Toute la famille Dupuis-Tardif s’était réunie à l’hôpital et chacun de ses membres a pu saluer l’enfant. «Nous avons eu la chance d’avoir l’unité de soins intensifs à nous seuls pendant tout ce temps.»

Certains croiront que les parents se sentent «soulagés, libérés» par le départ de leurs enfants lourdement handicapés, dont la condition était particulièrement accaparante. «Le départ de Samy aura plus d’impact sur Karine dont tout le quotidien était organisé autour de lui, de ses soins. Il lui faudra se reconstruire.»

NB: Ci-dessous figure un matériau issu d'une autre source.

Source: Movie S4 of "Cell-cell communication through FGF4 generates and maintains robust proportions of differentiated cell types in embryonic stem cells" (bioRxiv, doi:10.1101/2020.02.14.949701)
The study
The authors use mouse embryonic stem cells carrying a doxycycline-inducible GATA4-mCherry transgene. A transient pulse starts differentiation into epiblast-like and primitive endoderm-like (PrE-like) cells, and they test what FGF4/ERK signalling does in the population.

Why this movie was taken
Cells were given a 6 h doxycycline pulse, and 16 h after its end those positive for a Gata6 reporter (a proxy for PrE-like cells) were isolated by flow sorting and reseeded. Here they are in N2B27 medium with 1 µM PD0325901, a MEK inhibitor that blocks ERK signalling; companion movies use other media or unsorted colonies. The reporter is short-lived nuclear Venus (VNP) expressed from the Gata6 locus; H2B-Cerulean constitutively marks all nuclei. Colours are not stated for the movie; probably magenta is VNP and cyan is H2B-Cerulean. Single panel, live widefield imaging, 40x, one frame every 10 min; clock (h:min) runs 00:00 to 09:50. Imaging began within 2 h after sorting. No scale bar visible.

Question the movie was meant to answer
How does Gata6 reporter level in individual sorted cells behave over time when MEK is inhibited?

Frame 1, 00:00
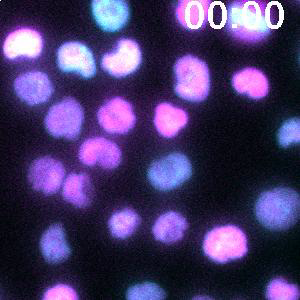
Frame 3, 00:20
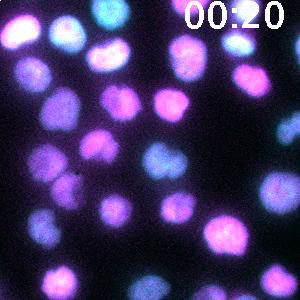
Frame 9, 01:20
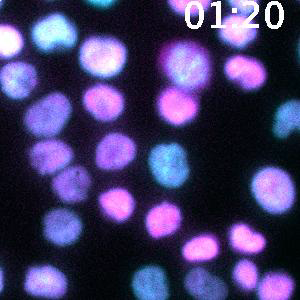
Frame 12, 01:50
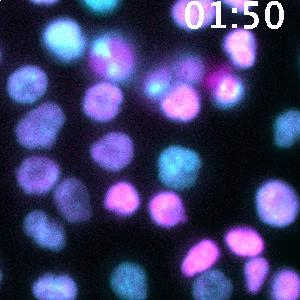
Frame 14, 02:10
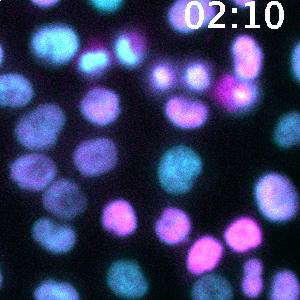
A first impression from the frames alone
Starting reporter balance seems to predict division timing: initially H2B-dominated cells mostly divide together at about 03:30-04:50. Seen: by my tracing, the central, oval, upper-left, lower-left and lower-centre-left cells start with low VNP relative to H2B-Cerulean. All reach mitosis in one window of about 1.5 h. Several initially VNP-rich small nuclei, including the lower-central pair, show no division over most of the movie. Another initially VNP-positive cell divides only near 07:40-07:50, after its VNP has fallen. Established: nuclear size and total H2B rise toward G2. Inference: part of the starting VNP spread may reflect cell-cycle phase, either because late-cycle nuclei dilute VNP and hold more H2B, or because Gata6 output differs with phase. It may also mean low-Gata6 cells cycle differently. There are exceptions: VNP-rich cells divide near 00:40 and 01:40-02:10.

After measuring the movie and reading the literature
Nuclear size foretells division better than Gata6 reporter
In one field of MEK-inhibited stem cells, 6 of the 8 nuclei with least Gata6 reporter relative to their nuclear marker divided at about 3 to 5 hours; the tight timing does not repeat in two companion movies, and starting nuclear size and nuclear-marker brightness order the divisions better, while raw reporter level shows no detectable effect.

The tests that would settle cause, a phase marker and full cycle lengths, cannot be run on these movies, and divisions were called by eye without blinding.

The first reader noticed that nuclei starting with little Gata6 reporter relative to H2B seem to divide together at 03:30-04:50. Following 24 founders confirms the named cells: they divide at 03:10, 03:50, 04:00, 04:20 and 04:40. Six of the eight lowest-ratio founders divide in that window against one of sixteen others; allowing any window, p = 0.005-0.015. The grouping also survives when cells are compared within size halves (p = 0.0075). It is absent as a tight window in the N2B27 and FGF4 movies.

Does starting reporter predict division more generally? Raw reporter does not: across three movies the higher-reporter cell divides first in 85 of 179 pairs (p = 0.76). In this movie neither raw reporter nor ratio orders all divisions, because reporter-rich cells divide before, within and after the window or not at all. Pooled, however, the lower-ratio cell divides first in 120 of 179 pairs (p = 0.02), and in the two companion movies alone in 54 of 72 (p = 0.017). So a loose tendency is there.

The stronger predictor is nuclear size: the larger nucleus divides first in 141 of 179 pairs (34 cells, 26 divisions, p<0.001). By 05:00, 7 of 8 large and 1 of 8 small nuclei had divided here, and 5 of 6 against 0 of 6 in N2B27. The FGF4 movie alone has only six usable cells and shows nothing significant. H2B intensity adds to size (p = 0.001); raw reporter does not (p = 0.57); the ratio drops to p = 0.14, though leaving out a single cell returns p = 0.0014.

My reading is that the starting colours carry cell-cycle information mainly through the H2B denominator and nuclear size, not through Gata6 output. That is inference. H2B also varies for other reasons: it is a randomly integrated transgene, and one dividing FGF4 cell nearly lacks it. Reporter dilution late in the cycle is not shown; reporter and nuclear area are uncorrelated here (rho 0.12), with negative but non-significant trends in the companions.

The source paper plots reporter traces in Fig. 5C without division times; Fig. S11, the searched text and supplement add none. Nuclear growth through the cycle is known (PMC6031432). A PrE-linked reporter tied to cycle length, also under PD03, is published for Hhex (PMC9417417). Whether Gata6 does the same stays open. Low interest.

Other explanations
A. VNP is diluted or made differently late in the cycle. Needs raw VNP to fall with nuclear size: S4 rho 0.12 (p = 0.66), S2 -0.46 (p = 0.13), S3 -0.37 (p = 0.47). Large VNP-bright S4 nuclei (areas 1402, 1422; R 203, 185) divide within 90 min. Not shown, weak effect possible. About 15%.

B. Low-Gata6 cells cycle faster, as known for Hhex-low ESCs (PMC9417417). Time to next mitosis from an unsynchronised start does not measure cycle length. Against: raw VNP null pooled. For: raw VNP trend in S2+S3 (50/72 pairs low-earlier, p = 0.07) and after the first 3 h in S4 (HR 0.46, p = 0.07; with area p = 0.18). About 15%.

C. Display, drift or bleaching artefact. Would not by itself sort cells by division time. H2B brightness is partly expression noise: random CAGS integration, and one VNP-bright dividing S3 cell has G 3. So R/G is a noisy Gata6 measure, but artefact alone does not explain the grouping. About 5%.

D. Spectral bleed-through: unlikely, since late nuclei have R near background and that S3 nucleus lacks H2B.

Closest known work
PMC9417417 (passages read), nearest on reporter versus cycle: mouse ESC time-lapse in NACL and PD03; Hhex-low cells divide faster than Hhex-high in both. Same: a PrE-linked reporter against division, same MEK inhibitor. Differs: Hhex, full cycle lengths, hundreds of cells. Left as new: only whether Gata6 behaves likewise, which these movies do not show.

PMC6031432 (passages read), nearest on what survives: projected nuclear area rises through the cycle in live HeLa and Rpe1. Same: area as cycle-age proxy. Differs: cell type. Left as new: nothing of principle.

PMC8602943 (passages read): published version of the source; no division-timing analysis found.

PMC5658514, PMC3973558 (openings only): ERK inhibition and G1 control in ESCs; cycle-dependent Nanog. Background.

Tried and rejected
My first draft said the ratio pattern does not repeat; tests run since show its direction does in pooled S2+S3, so that was narrowed. Other results: S4 R/G with area p = 0.57; S2+S3 R/G in Cox alone p = 0.14, with area p = 0.19, weaker than the pair test on the same cells. Integrated VNP (R x area) trends towards earlier division in S4 (0.69, p = 0.05-0.06), not pooled (p = 0.10). H2B intensity alone: S4 all cells p = 0.005, non-edge p = 0.05-0.09; S3 null (0.54, p = 0.82). Area in S4 frames 1-4, divided cells only: rho -0.57 to -0.76, p = 0.004-0.051; R/G rho 0.48, p about 0.11. Known-age daughters gave no clean ratio-versus-age rule because VNP falls everywhere in PD03. One sibling pair born near 00:50 keeps VNP near 200 for about 2.5 h; n = 1 pair, near saturation, not pursued. A small VNP-rich S4 cell that condenses at 01:30-01:50 and dying S2/S3 cells were excluded. Not run: blind scoring, S1 tracking, phase reporter.

Des ambassadeurs, des magiciens

Jamais, Karine et Jérôme n’ont vu leurs enfants comme une «charge». «Ils nous ont fait connaître tant de monde. Ils avaient la mission de rassembler, de faire sortir le meilleur de nous-mêmes. Quand les gens se trouvaient autour d’Elliot et de Samy, personne n’avait le goût de dire de mauvaises choses. C’étaient des magiciens.»

Et parce que justement, les petits magiciens sont partis, Jérôme s’inquiète du sort de la Fondation des amis d’Elliot, créée il y a 13 ans.

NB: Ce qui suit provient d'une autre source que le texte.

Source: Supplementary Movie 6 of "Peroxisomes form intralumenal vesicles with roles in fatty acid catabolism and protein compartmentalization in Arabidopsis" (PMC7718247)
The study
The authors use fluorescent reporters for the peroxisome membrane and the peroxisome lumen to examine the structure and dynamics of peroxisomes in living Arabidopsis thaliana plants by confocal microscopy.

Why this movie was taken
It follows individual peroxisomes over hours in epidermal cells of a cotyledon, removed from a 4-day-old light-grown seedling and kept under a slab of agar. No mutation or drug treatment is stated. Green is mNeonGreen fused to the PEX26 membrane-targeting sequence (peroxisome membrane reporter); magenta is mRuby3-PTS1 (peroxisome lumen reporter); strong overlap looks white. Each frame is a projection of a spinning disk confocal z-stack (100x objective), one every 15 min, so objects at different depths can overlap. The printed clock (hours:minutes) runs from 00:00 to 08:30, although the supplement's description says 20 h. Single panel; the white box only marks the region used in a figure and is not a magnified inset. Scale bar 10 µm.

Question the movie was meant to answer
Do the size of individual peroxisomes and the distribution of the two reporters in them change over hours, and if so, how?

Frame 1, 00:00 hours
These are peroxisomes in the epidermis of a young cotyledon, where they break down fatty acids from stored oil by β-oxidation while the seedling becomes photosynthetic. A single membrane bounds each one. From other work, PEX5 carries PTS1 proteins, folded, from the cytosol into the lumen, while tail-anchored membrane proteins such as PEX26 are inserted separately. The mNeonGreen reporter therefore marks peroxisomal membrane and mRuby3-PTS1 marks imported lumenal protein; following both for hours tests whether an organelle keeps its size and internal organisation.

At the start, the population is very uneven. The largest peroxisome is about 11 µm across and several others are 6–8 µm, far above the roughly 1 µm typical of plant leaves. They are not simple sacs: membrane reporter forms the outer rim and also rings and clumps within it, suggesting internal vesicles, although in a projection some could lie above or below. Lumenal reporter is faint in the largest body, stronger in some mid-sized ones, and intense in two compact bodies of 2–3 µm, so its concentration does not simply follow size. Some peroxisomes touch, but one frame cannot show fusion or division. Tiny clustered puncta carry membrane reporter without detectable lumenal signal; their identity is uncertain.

Il avait ce souci lors de la disparition d’Elliot. Il l’a davantage aujourd’hui.

«Parce que ce ne sont pas ma blonde et moi qui touchons et rassemblons le monde, c’étaient eux, les ambassadeurs. Nous, ne faisions que pousser leur chaise! Le défi sera encore plus grand.»

Jérôme poursuit en disant que lui et Karine continueront de s’engager dans la Fondation… parce qu’il y a d’autres enfants malades.

Le couple a encore un autre deuil à vivre. La maison, adaptée pour les petits magiciens qui y sont passés, paraît bien «vide» aux yeux de Karine. Bien grande aussi. Les parents sont toujours en attente – après six ans – d’adopter à l’international.

Le temps, ils le savent, ne fait pas oublier, mais estompe la peine.

Lundi, ils retourneront au cimetière de Saint-Christophe-d’Arthabaska pour inhumer Samy à côté de son grand frère. Les funérailles auront lieu à l’église Saint-Christophe à 15 heures, le lundi 17 octobre. La famille recevra les condoléances les samedi et dimanche au Complexe funéraire Grégoire et Desrochers.